For a moment let us recall Alexandre Dumas’ oft-quoted axiom in The Three Musketeers, ‘All for one and one for all, united we stand divided we fall’.  We are united by our mortality, united by our anxieties, and our progress relies on the directives of conscience and human spirit.  Art distills the zeitgeist, and through the cultivation and expression of our abstract ideas we can see more of what we share than that which divides us. 

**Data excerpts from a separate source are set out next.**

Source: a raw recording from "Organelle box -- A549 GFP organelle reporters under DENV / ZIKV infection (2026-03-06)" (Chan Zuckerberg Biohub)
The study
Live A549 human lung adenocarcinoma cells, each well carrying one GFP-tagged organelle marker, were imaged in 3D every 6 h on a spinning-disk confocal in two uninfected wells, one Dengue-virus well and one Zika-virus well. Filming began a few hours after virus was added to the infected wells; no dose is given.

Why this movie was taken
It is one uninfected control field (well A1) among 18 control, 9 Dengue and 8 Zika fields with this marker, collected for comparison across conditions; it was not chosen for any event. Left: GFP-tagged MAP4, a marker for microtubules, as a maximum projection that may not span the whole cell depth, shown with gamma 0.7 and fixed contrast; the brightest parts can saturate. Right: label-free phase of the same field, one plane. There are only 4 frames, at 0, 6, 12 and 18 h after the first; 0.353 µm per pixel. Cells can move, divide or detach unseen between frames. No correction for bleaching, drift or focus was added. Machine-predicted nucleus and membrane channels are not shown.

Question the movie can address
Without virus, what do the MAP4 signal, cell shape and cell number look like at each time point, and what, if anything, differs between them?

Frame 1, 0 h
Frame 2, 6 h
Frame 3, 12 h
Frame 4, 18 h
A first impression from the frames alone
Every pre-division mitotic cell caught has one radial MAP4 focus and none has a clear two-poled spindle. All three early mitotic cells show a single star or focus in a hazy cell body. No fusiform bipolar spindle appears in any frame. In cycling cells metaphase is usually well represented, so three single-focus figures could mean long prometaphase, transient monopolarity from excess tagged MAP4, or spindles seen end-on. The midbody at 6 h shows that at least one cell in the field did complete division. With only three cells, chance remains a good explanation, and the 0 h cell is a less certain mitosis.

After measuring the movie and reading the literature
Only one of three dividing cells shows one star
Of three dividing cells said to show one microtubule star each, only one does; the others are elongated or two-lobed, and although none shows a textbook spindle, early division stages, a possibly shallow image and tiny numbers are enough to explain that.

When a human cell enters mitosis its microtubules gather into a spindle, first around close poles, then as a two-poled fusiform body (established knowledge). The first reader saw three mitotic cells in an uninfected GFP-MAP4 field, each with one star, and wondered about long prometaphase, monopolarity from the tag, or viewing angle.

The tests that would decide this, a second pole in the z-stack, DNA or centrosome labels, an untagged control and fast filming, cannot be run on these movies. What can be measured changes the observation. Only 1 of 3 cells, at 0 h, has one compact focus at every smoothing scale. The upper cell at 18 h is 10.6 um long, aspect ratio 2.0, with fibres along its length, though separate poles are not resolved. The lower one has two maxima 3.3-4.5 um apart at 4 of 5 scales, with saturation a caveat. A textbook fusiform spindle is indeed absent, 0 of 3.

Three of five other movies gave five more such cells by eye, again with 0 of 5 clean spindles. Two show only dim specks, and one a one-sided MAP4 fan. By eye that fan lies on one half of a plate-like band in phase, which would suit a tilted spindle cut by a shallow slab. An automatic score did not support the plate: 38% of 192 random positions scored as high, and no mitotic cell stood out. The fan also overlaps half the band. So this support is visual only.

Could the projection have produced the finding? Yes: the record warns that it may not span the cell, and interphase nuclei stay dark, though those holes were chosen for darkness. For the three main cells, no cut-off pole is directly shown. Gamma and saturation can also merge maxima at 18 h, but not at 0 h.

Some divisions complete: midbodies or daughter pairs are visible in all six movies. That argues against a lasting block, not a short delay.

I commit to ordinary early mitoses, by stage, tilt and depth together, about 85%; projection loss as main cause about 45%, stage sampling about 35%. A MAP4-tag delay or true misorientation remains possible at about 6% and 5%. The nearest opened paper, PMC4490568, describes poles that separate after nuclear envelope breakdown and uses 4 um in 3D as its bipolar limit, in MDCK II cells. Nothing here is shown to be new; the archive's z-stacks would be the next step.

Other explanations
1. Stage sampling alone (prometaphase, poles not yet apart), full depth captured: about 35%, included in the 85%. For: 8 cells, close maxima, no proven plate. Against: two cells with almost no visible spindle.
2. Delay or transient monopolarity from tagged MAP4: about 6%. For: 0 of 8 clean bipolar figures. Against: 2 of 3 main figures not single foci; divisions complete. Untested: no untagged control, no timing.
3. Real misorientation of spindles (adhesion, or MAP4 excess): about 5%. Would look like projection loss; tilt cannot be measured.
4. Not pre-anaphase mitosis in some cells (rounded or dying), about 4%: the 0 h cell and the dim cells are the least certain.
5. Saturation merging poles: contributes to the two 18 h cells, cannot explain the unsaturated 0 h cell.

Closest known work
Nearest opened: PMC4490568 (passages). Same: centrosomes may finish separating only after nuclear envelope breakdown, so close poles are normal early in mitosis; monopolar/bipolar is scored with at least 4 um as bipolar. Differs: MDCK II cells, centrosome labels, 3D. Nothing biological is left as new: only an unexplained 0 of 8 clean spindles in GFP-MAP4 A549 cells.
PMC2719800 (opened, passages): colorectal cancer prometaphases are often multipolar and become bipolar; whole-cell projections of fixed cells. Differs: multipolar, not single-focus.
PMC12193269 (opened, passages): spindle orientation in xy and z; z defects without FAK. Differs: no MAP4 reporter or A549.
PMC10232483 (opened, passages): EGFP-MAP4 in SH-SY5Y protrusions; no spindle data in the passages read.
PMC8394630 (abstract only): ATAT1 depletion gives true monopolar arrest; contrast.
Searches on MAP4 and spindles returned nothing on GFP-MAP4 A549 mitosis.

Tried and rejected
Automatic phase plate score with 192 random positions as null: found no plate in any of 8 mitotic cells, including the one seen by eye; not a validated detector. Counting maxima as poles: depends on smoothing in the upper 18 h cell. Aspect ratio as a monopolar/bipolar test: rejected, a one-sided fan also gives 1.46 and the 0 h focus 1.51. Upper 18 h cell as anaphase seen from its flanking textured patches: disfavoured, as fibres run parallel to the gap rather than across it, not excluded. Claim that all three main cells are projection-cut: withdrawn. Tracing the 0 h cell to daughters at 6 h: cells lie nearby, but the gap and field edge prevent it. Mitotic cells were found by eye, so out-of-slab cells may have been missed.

The realisation of what it means to be human is an abstract endeavour, now, more than ever, we must examine our collective humanity in order to convalesce together.  Art can aid in this realisation.  

Catharsis 

Our social media feeds are saturated with fellow artists’ DJ mixes and book recommendations.  The increased frequency of these remote personal exhibitions illuminates elements of the human condition and it’s desire to transcend, externalise and ultimately express. 

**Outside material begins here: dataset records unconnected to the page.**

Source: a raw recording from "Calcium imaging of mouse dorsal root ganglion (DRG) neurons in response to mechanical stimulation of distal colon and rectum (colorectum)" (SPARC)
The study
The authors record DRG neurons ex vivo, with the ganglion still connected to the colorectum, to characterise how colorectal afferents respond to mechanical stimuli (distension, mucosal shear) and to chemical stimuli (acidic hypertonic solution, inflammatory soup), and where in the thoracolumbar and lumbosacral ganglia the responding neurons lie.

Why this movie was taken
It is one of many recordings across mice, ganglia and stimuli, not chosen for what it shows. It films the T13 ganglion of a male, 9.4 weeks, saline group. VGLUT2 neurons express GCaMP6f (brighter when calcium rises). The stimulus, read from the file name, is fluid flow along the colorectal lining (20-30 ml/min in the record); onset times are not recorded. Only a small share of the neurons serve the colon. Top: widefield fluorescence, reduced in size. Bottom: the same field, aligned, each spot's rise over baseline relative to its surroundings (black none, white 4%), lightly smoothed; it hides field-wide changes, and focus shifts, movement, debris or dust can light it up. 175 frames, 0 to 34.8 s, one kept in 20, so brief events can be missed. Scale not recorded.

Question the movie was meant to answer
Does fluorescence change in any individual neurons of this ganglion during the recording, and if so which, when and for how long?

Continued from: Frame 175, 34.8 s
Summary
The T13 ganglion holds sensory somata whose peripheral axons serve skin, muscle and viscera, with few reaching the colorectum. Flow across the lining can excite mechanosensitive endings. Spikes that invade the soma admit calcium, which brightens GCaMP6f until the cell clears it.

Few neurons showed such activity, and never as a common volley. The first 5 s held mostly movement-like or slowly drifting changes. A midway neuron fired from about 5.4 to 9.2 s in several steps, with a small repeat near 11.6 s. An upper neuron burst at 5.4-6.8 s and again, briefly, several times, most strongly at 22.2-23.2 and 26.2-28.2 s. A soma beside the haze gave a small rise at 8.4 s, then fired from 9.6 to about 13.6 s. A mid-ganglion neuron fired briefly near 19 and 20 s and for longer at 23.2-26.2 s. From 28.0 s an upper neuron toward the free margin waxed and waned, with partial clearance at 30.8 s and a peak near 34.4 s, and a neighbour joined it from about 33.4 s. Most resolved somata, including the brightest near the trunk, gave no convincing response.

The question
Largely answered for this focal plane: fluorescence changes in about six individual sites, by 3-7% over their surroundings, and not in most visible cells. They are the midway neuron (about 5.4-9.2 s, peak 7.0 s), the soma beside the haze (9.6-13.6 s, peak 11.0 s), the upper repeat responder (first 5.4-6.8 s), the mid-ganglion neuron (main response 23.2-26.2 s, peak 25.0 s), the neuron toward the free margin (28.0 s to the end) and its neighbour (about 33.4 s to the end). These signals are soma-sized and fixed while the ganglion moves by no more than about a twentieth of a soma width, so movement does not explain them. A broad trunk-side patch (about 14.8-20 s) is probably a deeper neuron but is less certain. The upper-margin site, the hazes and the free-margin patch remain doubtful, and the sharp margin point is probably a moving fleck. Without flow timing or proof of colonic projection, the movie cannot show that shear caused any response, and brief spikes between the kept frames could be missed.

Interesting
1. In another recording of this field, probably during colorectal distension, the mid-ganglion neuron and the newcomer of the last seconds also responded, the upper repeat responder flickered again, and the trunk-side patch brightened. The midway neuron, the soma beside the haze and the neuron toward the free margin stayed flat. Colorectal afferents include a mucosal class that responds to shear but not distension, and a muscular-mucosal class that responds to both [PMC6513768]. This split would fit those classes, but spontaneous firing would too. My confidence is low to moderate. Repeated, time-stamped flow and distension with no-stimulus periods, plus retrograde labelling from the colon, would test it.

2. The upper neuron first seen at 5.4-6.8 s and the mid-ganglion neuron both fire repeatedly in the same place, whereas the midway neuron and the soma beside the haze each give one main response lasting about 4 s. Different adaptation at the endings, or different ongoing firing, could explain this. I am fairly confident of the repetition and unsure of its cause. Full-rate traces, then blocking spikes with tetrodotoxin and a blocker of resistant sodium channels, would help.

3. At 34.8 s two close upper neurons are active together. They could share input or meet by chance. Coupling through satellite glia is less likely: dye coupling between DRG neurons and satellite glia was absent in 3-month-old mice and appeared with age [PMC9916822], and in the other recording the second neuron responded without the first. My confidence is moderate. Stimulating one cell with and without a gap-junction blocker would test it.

Whether or not these informal spectacles are intended as catharses is irrelevant.  Artistic exhibition in all forms enriches our ability to empathise.  Our capacity to feel is augmented.  To paraphrase Gotthold Ephraim Lessing (1), in the stirring of our emotions via exposure to a tragic exposition, we learn how to feel our emotions more healthfully.  In other words, the creation and appreciation of tragic art renews and restores us.  In a time of such hardship we ought to treasure any renewal of our strength via means of cathartic art or otherwise. 

 

Antidote to the desensitisation of our post-capitalist society

The fifth reason is a more abstract affair.  Most of our lives are characterised by an entanglement of psychic obstructions.  We are benumbed by pornography, fake news and fast food.  We are seduced by all that desensitises us, our society seethes with detachment, narcissism and excess.  When we revel in the aesthetic we temporarily dispense of our numbness; surely beauty can only be created and appreciated in the absence of numbness?


Anton Chekhov’s trip to Sakhalin Island comes to mind, where he sought to alleviate the ennui that typified Tsarist Russia in the 1880s.  His society was infested with many of the social afflictions that characterise modern society; nepotism, machiavellianism and self-help syndrome.  He escaped to a penal colony, to rediscover his soul and invented a new genre of literature.